◆ Exercise description:
Your copy should match the entries exactly, except that it holds no pictures.

◆ Provided entries:
▬▬▬

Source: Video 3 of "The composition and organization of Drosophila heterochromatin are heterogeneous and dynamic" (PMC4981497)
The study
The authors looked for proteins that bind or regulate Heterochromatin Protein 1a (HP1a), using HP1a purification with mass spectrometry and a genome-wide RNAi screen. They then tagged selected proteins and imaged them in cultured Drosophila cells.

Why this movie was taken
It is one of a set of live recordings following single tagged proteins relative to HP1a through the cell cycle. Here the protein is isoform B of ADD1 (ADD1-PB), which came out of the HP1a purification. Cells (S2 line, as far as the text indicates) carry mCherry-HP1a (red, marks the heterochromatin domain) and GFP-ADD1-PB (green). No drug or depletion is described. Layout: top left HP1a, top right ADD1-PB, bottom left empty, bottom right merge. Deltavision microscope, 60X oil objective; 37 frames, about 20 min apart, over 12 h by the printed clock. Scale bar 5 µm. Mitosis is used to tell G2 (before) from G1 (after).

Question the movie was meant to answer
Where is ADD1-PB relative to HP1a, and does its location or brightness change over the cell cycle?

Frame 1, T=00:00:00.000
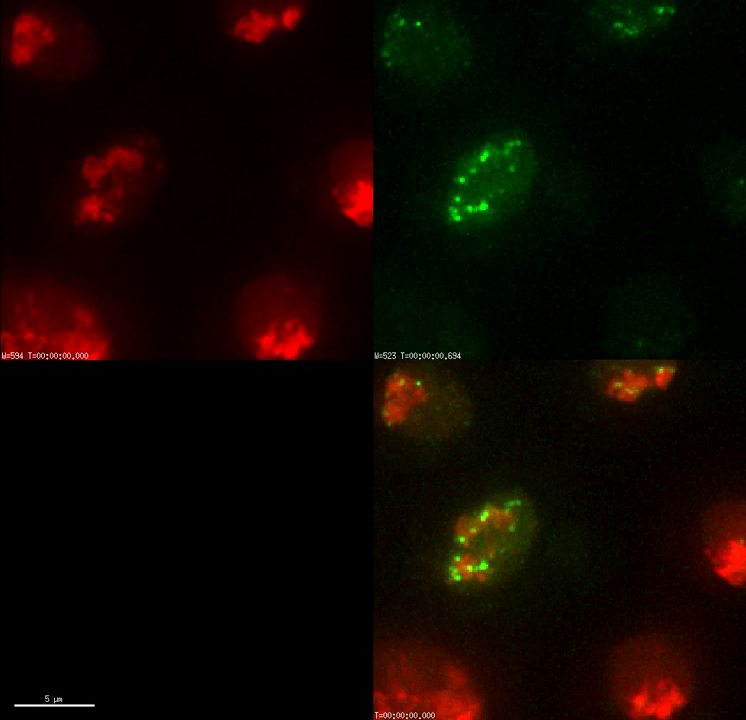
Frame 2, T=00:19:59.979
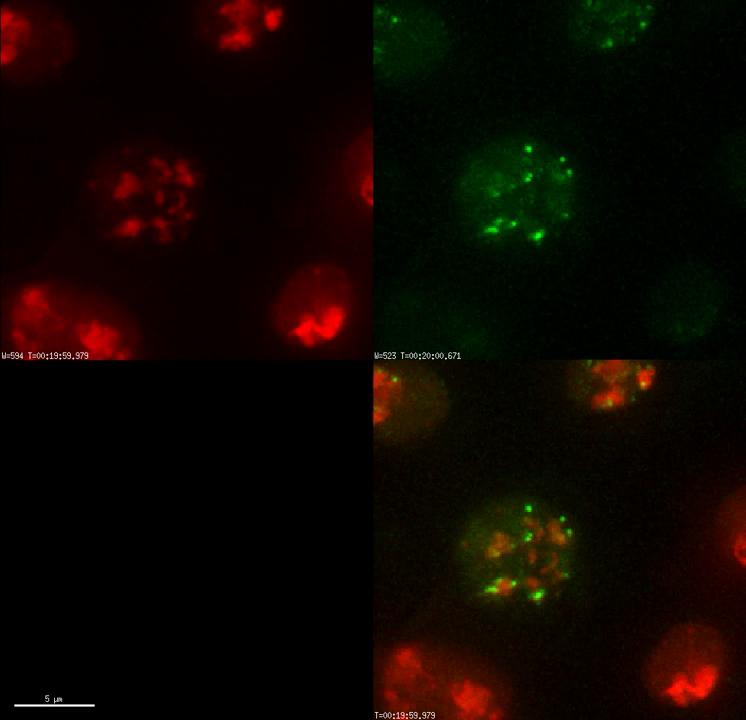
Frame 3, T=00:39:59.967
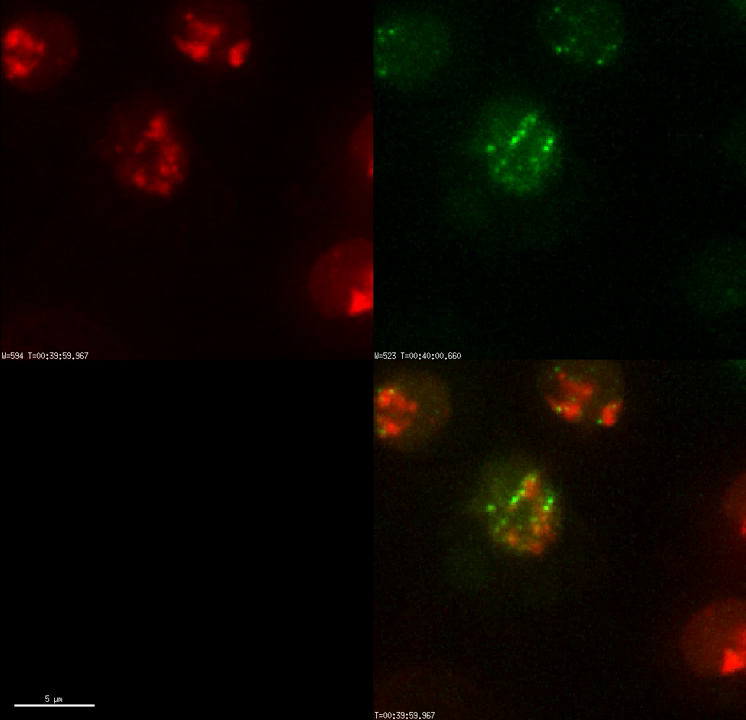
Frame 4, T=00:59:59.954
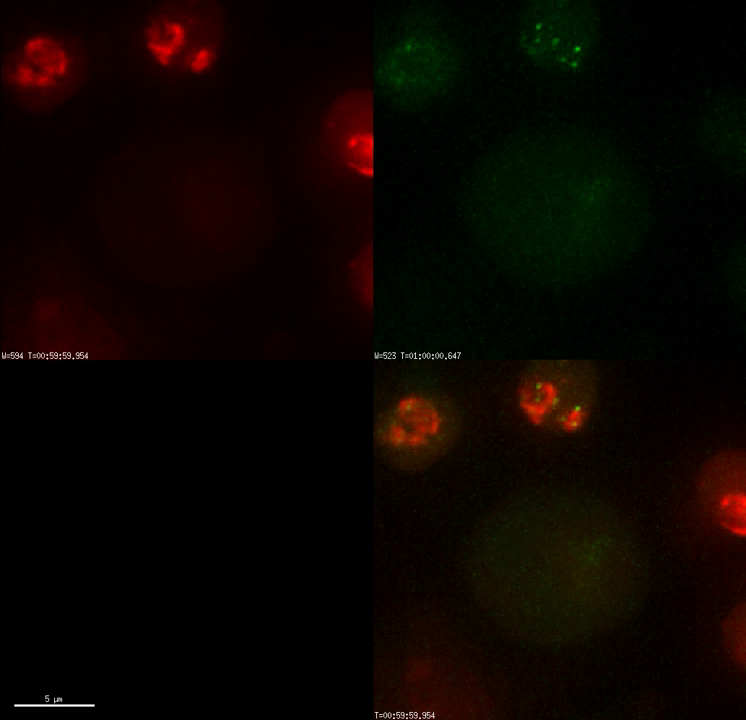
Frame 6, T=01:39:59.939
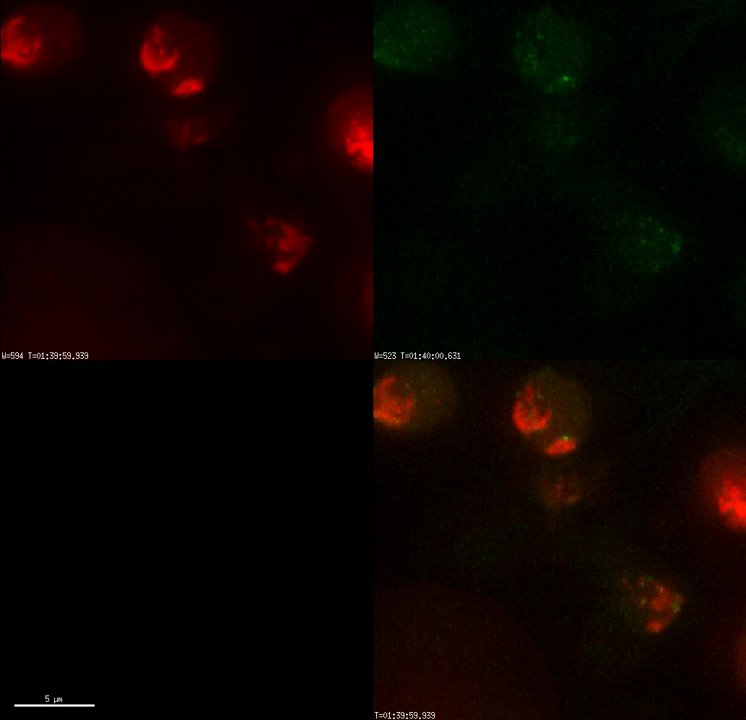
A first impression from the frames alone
ADD1-PB marks discrete sites, often at HP1a borders, instead of filling the HP1a domain. Seen: the mother has a dozen or more foci, and the upper daughter has about ten late in the recording. Foci rim or stud the HP1a domain, including beaded rows (frames 3, 15, 25-33), while much HP1a-dense chromatin carries none and a few foci lie apart from HP1a. Background and established knowledge: ADD1 came from an HP1a purification, and ADD domains can read H3K9me3, so fairly even coverage might be expected. Inference: something beyond HP1a or H3K9me3 density selects the sites, such as a satellite repeat, a boundary state or a partner protein. The sites recur across cells and move with the chromatin, which suggests fixed addresses.

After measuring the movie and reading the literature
ADD1-PB dots heterochromatin rather than coating it evenly
In the five fly-cell nuclei that could be measured, the heterochromatin protein ADD1 (form B) sits in a few bright dots on and around the HP1a domain over a faint general coating, as the paper that made the movie already says.

What is not shown comes first. The movie cannot say what places ADD1-PB: there is no DNA-sequence marker, no H3K9me3 image, no mutant and no depth information. And the proposal that the dots have fixed addresses did not pass its test. With nuclei aligned on HP1a, dot patterns 20 minutes apart correlate at only about 0.10 in both daughters (null 0.02-0.05), and near null at two hours. HP1a's own fine structure keeps 0.36-0.48 at 20 minutes, and a rigid control gives 0.90-0.93. Rolling or dim dots could produce this, so fixed sites are unproven rather than disproved.

What is seen: a protein that came out with HP1a might be expected to coat the same chromatin. In 5 of 5 nuclei it does not do so evenly. Its correlation with HP1a inside the domain is below a noise-matched proportional simulation in 74 of 74 nucleus-frames (0.15-0.31 observed, 0.97-0.98 simulated). The same measure on Lhr, Oddjob and FK506-bp1 gives 0.70-0.78, so it sees even coverage; HP2 and XNP, 0.32 and 0.37, are as patchy as ADD1-PB. Three of the five nuclei are one mother and her daughters, so the sample is small.

Two descriptions need trimming. 'Instead of filling' is too strong: away from dots, HP1a chromatin still has about 1.5 times the green of the nucleoplasm beside it, partly perhaps bleed. 'Often at borders' holds statistically in 1 of 4 nuclei (50 of 100 dots, 35 expected), and even there it depends on where the edge is drawn. The display is flat, hiding dots above and below. The finding that dots ignore HP1a density is also imperfect: a one-pixel channel shift moves the mother's dots from the 47th to the 71st percentile, and FK506-bp1 dots lie at 0.64.

So something beyond HP1a amount probably shapes the dots in these cells; repeats, modified HP1a, cooperative assembly and the tag all remain.

The source paper already reports it. Figure 7-figure supplement 2 uses these very cells and says ADD1-PB forms focal subdomains that abut and overlap HP1a, mainly at the boundary in G2. The text adds weaker broad enrichment, Figure 7 draws it, and Figure 8 and the Discussion give the models and ask about fixed sites. Later papers opened link dADD1 to HP1a, chromocenters and D1 without explaining the dots.

Verdict: real dots, doubtful border preference, unproven addresses, already in the source paper.

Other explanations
All untested in this movie.
1) Repeats recruit ADD1-PB, through its extra MADF domains or a partner (about 0.4, inferred). For: isoforms A and B differ in pattern and b has MADF domains that a lacks; ADD1 co-purifies with satellite-binding D1 in embryos. Against: weak persistence; centromere and telomere markers excluded by the authors, data not shown.
2) Cooperative assembly or modified HP1a at variable sites (about 0.35, inferred). For: Figure 8 models B and C; weak persistence. Against: depth movement could mimic that.
3) Foci promoted by tag or overexpression (about 0.2). For: the lower daughter dims with fewer foci and the upper brightens with more; some tagged proteins in the paper change pattern with tag or level. Against: small foci persist in dim daughters; authors argue tagging reproduces published patterns for other proteins.
4) Channel offset, noise or compression (<0.05). Against: foci recur in all 5 nuclei, and noise alone would leave 0.97-0.98 correlation.

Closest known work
PMC4981497 (opened; source and nearest): same cells, same claim, same general inference. Left as new: only our counts, the doubtful edge bias and the weak persistence.
PMC4249797 (opened): dADD1 binds HP1a and dATRX, at polytene chromocenter and bands; no live S2 foci.
PMC7092677 (opened): overexpressed dADD1 a or b alters HP1a; b has MADF domains.
PMC11734925 (opened): ADD1 co-purifies with D1 in embryos; no ADD1 localization found in the passages read.
PMC10671109 (opened): review; XNP focus at decondensed satellite near pericentric chromatin.
PMC4083088: tried, not in the open collection.

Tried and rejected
Strict edge address: rejected (simulation 100% at the edge, real about 32-60%). Foci only where HP1a is densest: not favoured (simulated percentile 0.75-0.78; real 0.47-0.65, but 0.71 in the mother after a 1 px shift). Noise hiding proportional coverage: rejected (74/74). Channel offset as cause: unlikely. Fixed sites: little persistence, not excluded. The first lower-daughter track lost the cell after frame 15 and was redone. Mitotic frames at gain 4 show faint spots on separating chromosomes in frame 5, as the paper says.

▬▬▬

◆ Solution:
Source: Video 3 of "The composition and organization of Drosophila heterochromatin are heterogeneous and dynamic" (PMC4981497)
The study
The authors looked for proteins that bind or regulate Heterochromatin Protein 1a (HP1a), using HP1a purification with mass spectrometry and a genome-wide RNAi screen. They then tagged selected proteins and imaged them in cultured Drosophila cells.

Why this movie was taken
It is one of a set of live recordings following single tagged proteins relative to HP1a through the cell cycle. Here the protein is isoform B of ADD1 (ADD1-PB), which came out of the HP1a purification. Cells (S2 line, as far as the text indicates) carry mCherry-HP1a (red, marks the heterochromatin domain) and GFP-ADD1-PB (green). No drug or depletion is described. Layout: top left HP1a, top right ADD1-PB, bottom left empty, bottom right merge. Deltavision microscope, 60X oil objective; 37 frames, about 20 min apart, over 12 h by the printed clock. Scale bar 5 µm. Mitosis is used to tell G2 (before) from G1 (after).

Question the movie was meant to answer
Where is ADD1-PB relative to HP1a, and does its location or brightness change over the cell cycle?

Frame 1, T=00:00:00.000
Frame 2, T=00:19:59.979
Frame 3, T=00:39:59.967
Frame 4, T=00:59:59.954
Frame 6, T=01:39:59.939
A first impression from the frames alone
ADD1-PB marks discrete sites, often at HP1a borders, instead of filling the HP1a domain. Seen: the mother has a dozen or more foci, and the upper daughter has about ten late in the recording. Foci rim or stud the HP1a domain, including beaded rows (frames 3, 15, 25-33), while much HP1a-dense chromatin carries none and a few foci lie apart from HP1a. Background and established knowledge: ADD1 came from an HP1a purification, and ADD domains can read H3K9me3, so fairly even coverage might be expected. Inference: something beyond HP1a or H3K9me3 density selects the sites, such as a satellite repeat, a boundary state or a partner protein. The sites recur across cells and move with the chromatin, which suggests fixed addresses.

After measuring the movie and reading the literature
ADD1-PB dots heterochromatin rather than coating it evenly
In the five fly-cell nuclei that could be measured, the heterochromatin protein ADD1 (form B) sits in a few bright dots on and around the HP1a domain over a faint general coating, as the paper that made the movie already says.

What is not shown comes first. The movie cannot say what places ADD1-PB: there is no DNA-sequence marker, no H3K9me3 image, no mutant and no depth information. And the proposal that the dots have fixed addresses did not pass its test. With nuclei aligned on HP1a, dot patterns 20 minutes apart correlate at only about 0.10 in both daughters (null 0.02-0.05), and near null at two hours. HP1a's own fine structure keeps 0.36-0.48 at 20 minutes, and a rigid control gives 0.90-0.93. Rolling or dim dots could produce this, so fixed sites are unproven rather than disproved.

What is seen: a protein that came out with HP1a might be expected to coat the same chromatin. In 5 of 5 nuclei it does not do so evenly. Its correlation with HP1a inside the domain is below a noise-matched proportional simulation in 74 of 74 nucleus-frames (0.15-0.31 observed, 0.97-0.98 simulated). The same measure on Lhr, Oddjob and FK506-bp1 gives 0.70-0.78, so it sees even coverage; HP2 and XNP, 0.32 and 0.37, are as patchy as ADD1-PB. Three of the five nuclei are one mother and her daughters, so the sample is small.

Two descriptions need trimming. 'Instead of filling' is too strong: away from dots, HP1a chromatin still has about 1.5 times the green of the nucleoplasm beside it, partly perhaps bleed. 'Often at borders' holds statistically in 1 of 4 nuclei (50 of 100 dots, 35 expected), and even there it depends on where the edge is drawn. The display is flat, hiding dots above and below. The finding that dots ignore HP1a density is also imperfect: a one-pixel channel shift moves the mother's dots from the 47th to the 71st percentile, and FK506-bp1 dots lie at 0.64.

So something beyond HP1a amount probably shapes the dots in these cells; repeats, modified HP1a, cooperative assembly and the tag all remain.

The source paper already reports it. Figure 7-figure supplement 2 uses these very cells and says ADD1-PB forms focal subdomains that abut and overlap HP1a, mainly at the boundary in G2. The text adds weaker broad enrichment, Figure 7 draws it, and Figure 8 and the Discussion give the models and ask about fixed sites. Later papers opened link dADD1 to HP1a, chromocenters and D1 without explaining the dots.

Verdict: real dots, doubtful border preference, unproven addresses, already in the source paper.

Other explanations
All untested in this movie.
1) Repeats recruit ADD1-PB, through its extra MADF domains or a partner (about 0.4, inferred). For: isoforms A and B differ in pattern and b has MADF domains that a lacks; ADD1 co-purifies with satellite-binding D1 in embryos. Against: weak persistence; centromere and telomere markers excluded by the authors, data not shown.
2) Cooperative assembly or modified HP1a at variable sites (about 0.35, inferred). For: Figure 8 models B and C; weak persistence. Against: depth movement could mimic that.
3) Foci promoted by tag or overexpression (about 0.2). For: the lower daughter dims with fewer foci and the upper brightens with more; some tagged proteins in the paper change pattern with tag or level. Against: small foci persist in dim daughters; authors argue tagging reproduces published patterns for other proteins.
4) Channel offset, noise or compression (<0.05). Against: foci recur in all 5 nuclei, and noise alone would leave 0.97-0.98 correlation.

Closest known work
PMC4981497 (opened; source and nearest): same cells, same claim, same general inference. Left as new: only our counts, the doubtful edge bias and the weak persistence.
PMC4249797 (opened): dADD1 binds HP1a and dATRX, at polytene chromocenter and bands; no live S2 foci.
PMC7092677 (opened): overexpressed dADD1 a or b alters HP1a; b has MADF domains.
PMC11734925 (opened): ADD1 co-purifies with D1 in embryos; no ADD1 localization found in the passages read.
PMC10671109 (opened): review; XNP focus at decondensed satellite near pericentric chromatin.
PMC4083088: tried, not in the open collection.

Tried and rejected
Strict edge address: rejected (simulation 100% at the edge, real about 32-60%). Foci only where HP1a is densest: not favoured (simulated percentile 0.75-0.78; real 0.47-0.65, but 0.71 in the mother after a 1 px shift). Noise hiding proportional coverage: rejected (74/74). Channel offset as cause: unlikely. Fixed sites: little persistence, not excluded. The first lower-daughter track lost the cell after frame 15 and was redone. Mitotic frames at gain 4 show faint spots on separating chromosomes in frame 5, as the paper says.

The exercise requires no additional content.